In re A.D.-1

CourtWest Virginia Supreme Court
DecidedMay 12, 2022
Docket21-0794
StatusPublished

This text of In re A.D.-1 (In re A.D.-1) is published on Counsel Stack Legal Research, covering West Virginia Supreme Court primary law. Counsel Stack provides free access to over 12 million legal documents including statutes, case law, regulations, and constitutions.

Bluebook
In re A.D.-1, (W. Va. 2022).

Opinion

FILED May 12, 2022 STATE OF WEST VIRGINIA EDYTHE NASH GAISER, CLERK SUPREME COURT OF APPEALS SUPREME COURT OF APPEALS OF WEST VIRGINIA

In re A.D.-1

No. 21-0794 (Mineral County 20-JA-21)

MEMORANDUM DECISION

Petitioner Father A.D.-2, by counsel Jason T. Gain, appeals the Circuit Court of Mineral County’s September 9, 2021, order terminating his parental rights to A.D.-1. 1 The West Virginia Department of Health and Human Resources (“DHHR”), by counsel Patrick Morrisey and Lee A. Niezgoda, filed a response agreeing with petitioner’s argument. The guardian ad litem, Meredith H. Haines, filed a response on behalf of the child also in support of petitioner’s argument. On appeal, petitioner argues that the circuit court erred in proceeding to disposition without adjudicating the child as abused or neglected.

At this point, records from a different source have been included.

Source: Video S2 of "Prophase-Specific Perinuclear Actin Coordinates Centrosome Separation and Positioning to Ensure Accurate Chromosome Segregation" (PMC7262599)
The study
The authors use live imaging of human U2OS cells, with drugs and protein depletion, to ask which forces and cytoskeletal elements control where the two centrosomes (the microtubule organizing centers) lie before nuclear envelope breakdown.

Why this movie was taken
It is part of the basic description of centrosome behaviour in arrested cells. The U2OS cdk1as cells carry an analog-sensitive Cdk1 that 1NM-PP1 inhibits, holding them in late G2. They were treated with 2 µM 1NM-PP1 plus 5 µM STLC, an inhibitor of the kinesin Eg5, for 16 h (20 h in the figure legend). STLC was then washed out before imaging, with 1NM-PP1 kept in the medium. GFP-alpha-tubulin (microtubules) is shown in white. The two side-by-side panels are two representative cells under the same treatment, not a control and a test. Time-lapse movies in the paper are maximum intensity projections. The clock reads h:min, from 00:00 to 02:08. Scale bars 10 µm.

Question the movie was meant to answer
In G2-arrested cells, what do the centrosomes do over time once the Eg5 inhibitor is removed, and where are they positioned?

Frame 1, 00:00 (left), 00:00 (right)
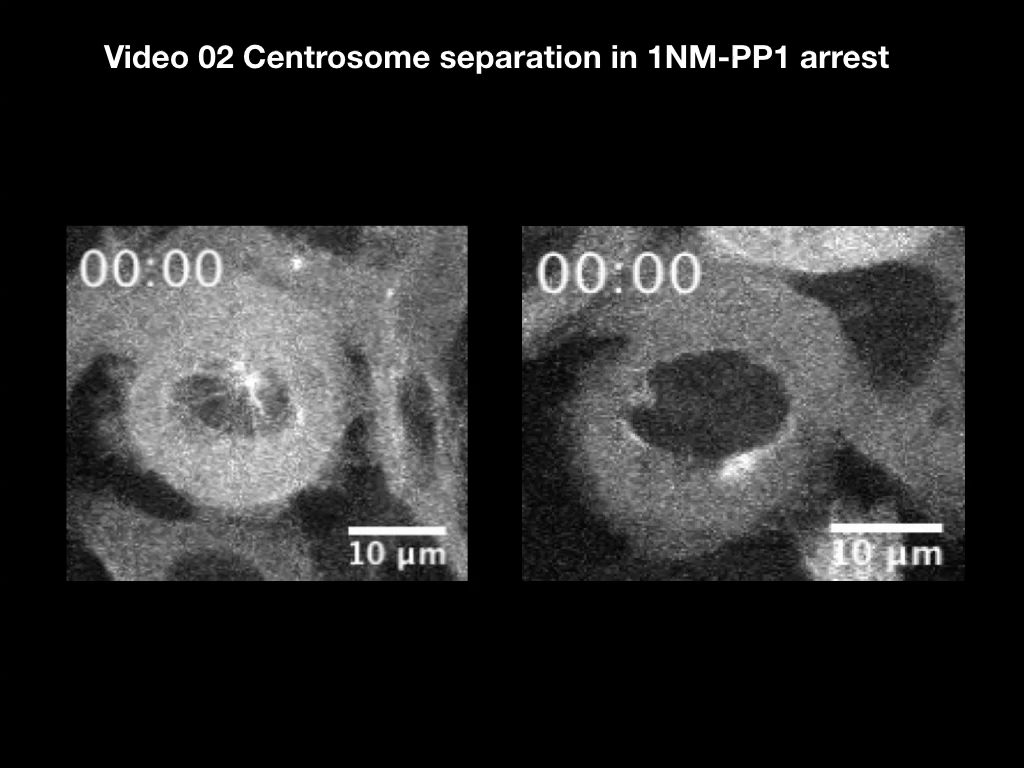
These U2OS cells are held at the door of mitosis: the centrosomes have duplicated, but inhibited Cdk1 keeps the nuclear envelope from breaking down. GFP-alpha-tubulin is still excluded from each nucleus, which confirms that the envelope is intact. Each centrosome nucleates a microtubule aster. Normally, the tetrameric kinesin Eg5 crosslinks antiparallel microtubules from the two asters and slides them apart, while dynein at the nuclear envelope helps keep centrosomes close to the nucleus, and cortical pulling or actomyosin can add force. STLC blocked Eg5 during the arrest, so the pair should have stayed together. Washing it out restores the motor without permitting mitosis, which tests how far centrosomes separate and where they settle.

Both cells start with essentially one microtubule-organizing site. In the left cell, a focus projects over the nucleus and sends out bundles along its surface or in its folds; a second spot about 2 µm away may be the sister centrosome. In the right cell, a single elongated focus hugs the nuclear rim, probably an unresolved pair. So the centrosomes are nucleus-associated and not yet clearly separated. The diffuse cytoplasmic signal is probably soluble tubulin plus microtubules too fine to resolve here.

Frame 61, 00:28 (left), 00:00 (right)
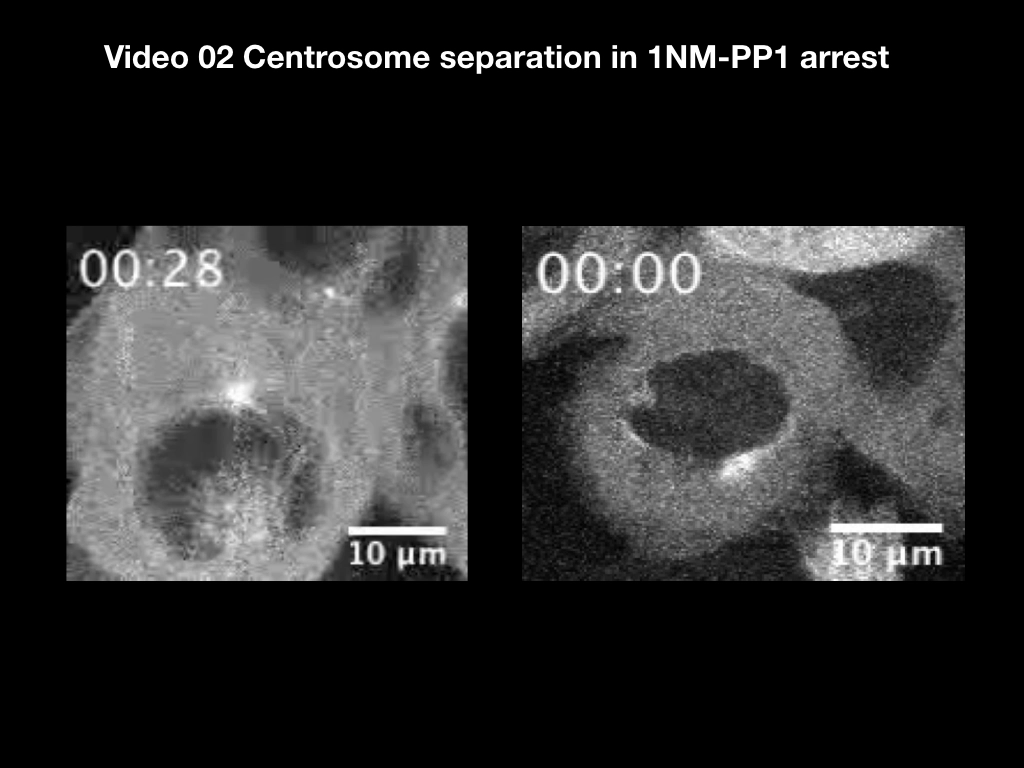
The left cell's centrosomes have not visibly separated after almost half an hour of Eg5 inhibitor washout. By 00:04 the two nearby spots have become one compact focus at the nuclear edge, and it stays single to 00:28. The sisters are probably still paired, or stacked along the viewing axis, so the 2 µm gap noted earlier was not the start of lasting separation. Residual STLC or the time needed to build antiparallel overlaps might explain the lag.

Meanwhile the cell and nuclear profiles widen, the nucleus from about 13 to 19 µm. The cell is probably spreading and flattening, although a focal shift could contribute. The nucleus extends away from the focus, which moves from over it to its rim, yet the two remain in contact: microtubules from the aster line the envelope, consistent with nuclear tethering, perhaps by dynein. Tubulin haze over the nucleus probably marks surface microtubules; much of the interior still excludes tubulin, so the envelope appears intact.

The right panel is still held at 00:00 and adds no evidence.

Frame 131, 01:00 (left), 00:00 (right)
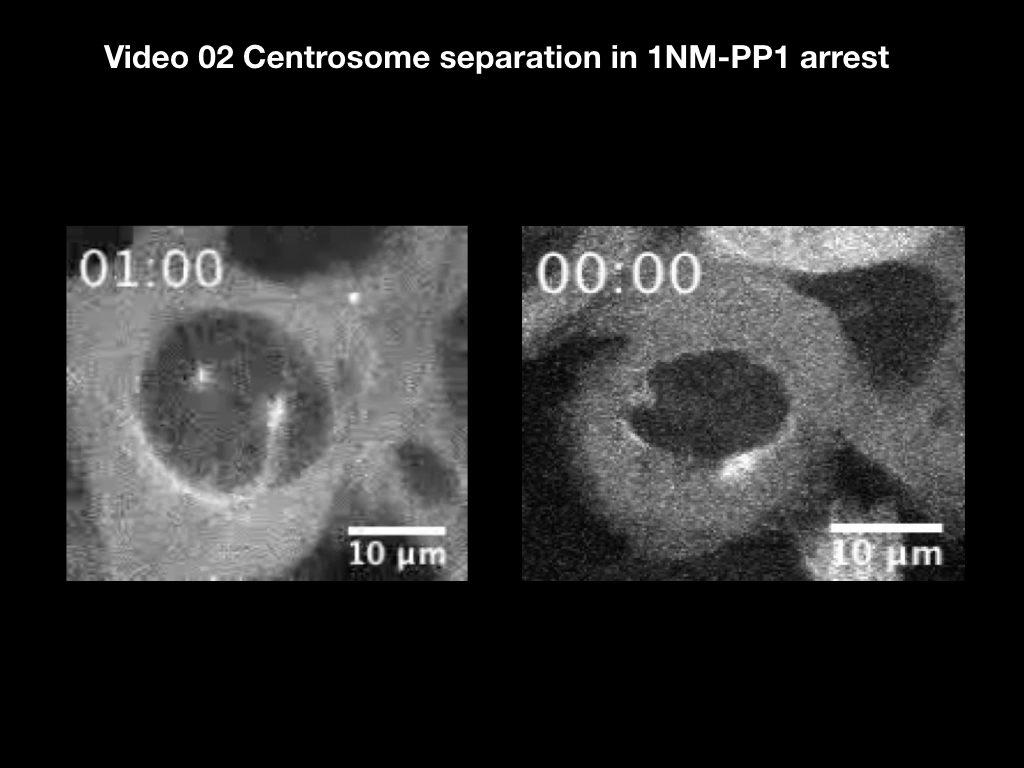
The left cell's sister centrosomes now separate, about 40 minutes after imaging began, while tubulin stays excluded from the nucleus. The single focus sits in a notch of the nuclear rim until 00:38 and resolves into two at 00:40 (about 2.5 µm apart), so it did hold an unresolved pair. The spacing reaches about 5.6 µm by 00:54 and 8.6 µm by 01:00, an average near 0.3 µm/min that roughly doubles after 00:54. A thick band of tubulin signal joins the foci through 00:54 and is thinning at 00:56, as expected if recovering Eg5 slides antiparallel overlaps apart. The fastest step, 00:56–00:58, comes as this link fades, and by 01:00 no bridge is visible, so overlaps may have slid out, or dynein or cortical pulling may contribute. Separation clearly does not need full Cdk1 activity.

Both centrosomes stay nucleus-associated, shifting from the rim to over the nuclear face as the nucleus rounds and moves; they probably lie on its upper or lower surface. From 00:58 one organizes a bundle running to the rim, probably along the envelope. The other looks weaker at 01:00, but the two were about equally bright through 00:58, so this is probably only a momentary difference.

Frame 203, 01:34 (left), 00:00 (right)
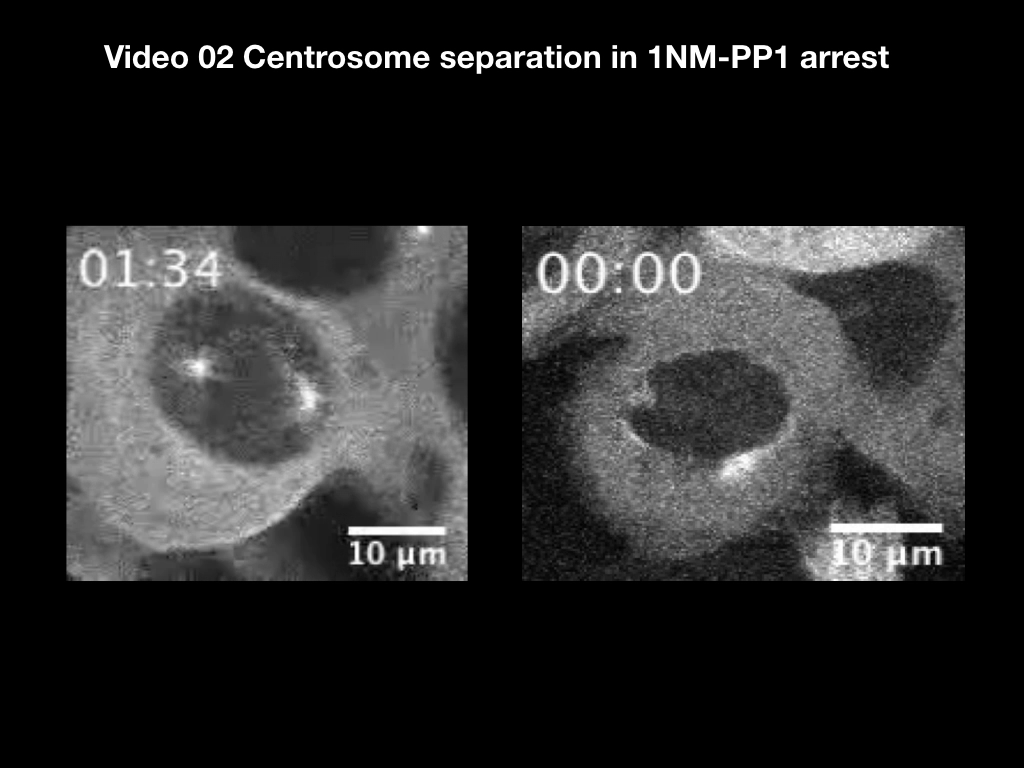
The left cell's centrosomes finish most of their separation and then settle on the nucleus, one on each side. Their spacing grows from about 8.5 µm at 01:00 to 12 µm by 01:16, peaks near 13 µm at 01:26 and slips back to just under 12 µm by 01:34. By 01:20 they lie almost directly opposite each other across the nuclear centre. That plateau suggests a balance: outward force, probably from Eg5 and perhaps dynein, is now resisted by tethering to the envelope, by restraint from actin, or by loss of antiparallel overlap. Only short inward rays appear around 01:16–01:20, and no continuous microtubule bridge joins the asters, though sparse overlaps could go undetected.

Both centrosomes stay within or at the nuclear outline as the nucleus shifts and becomes more oval. One reaches the rim at about 01:26 and stays near it; the other ends further in over the nuclear face, so separation has not carried them to the cell edge. The long bundle to the rim fades by about 01:10. The centrosome that is dimmer from 01:08 to 01:20 then outshines its sister from 01:26, with short rays toward its own rim, through more nucleation or a focus change. Tubulin exclusion persists, consistent with continued G2 arrest.

The right panel remains held.

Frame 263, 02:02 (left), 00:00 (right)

This Court has considered the parties’ briefs and the record on appeal. The facts and legal arguments are adequately presented, and the decisional process would not be significantly aided by oral argument. Upon consideration of the standard of review, the briefs, and the record presented, the Court finds that the circuit court erred in failing to adjudicate petitioner as an abusing parent to A.D.-1. This case satisfies the “limited circumstances” requirement of Rule 21(d) of the Rules of Appellate Procedure and is therefore appropriate for a memorandum decision vacating the circuit court’s order rather than an opinion.

The DHHR filed a child abuse and neglect petition against petitioner and his girlfriend, J.R., in May of 2020, alleging issues of domestic violence and drug abuse. The petition included two children: F.W., J.R.’s daughter from another relationship, and A.D.-1, petitioner’s child from another relationship.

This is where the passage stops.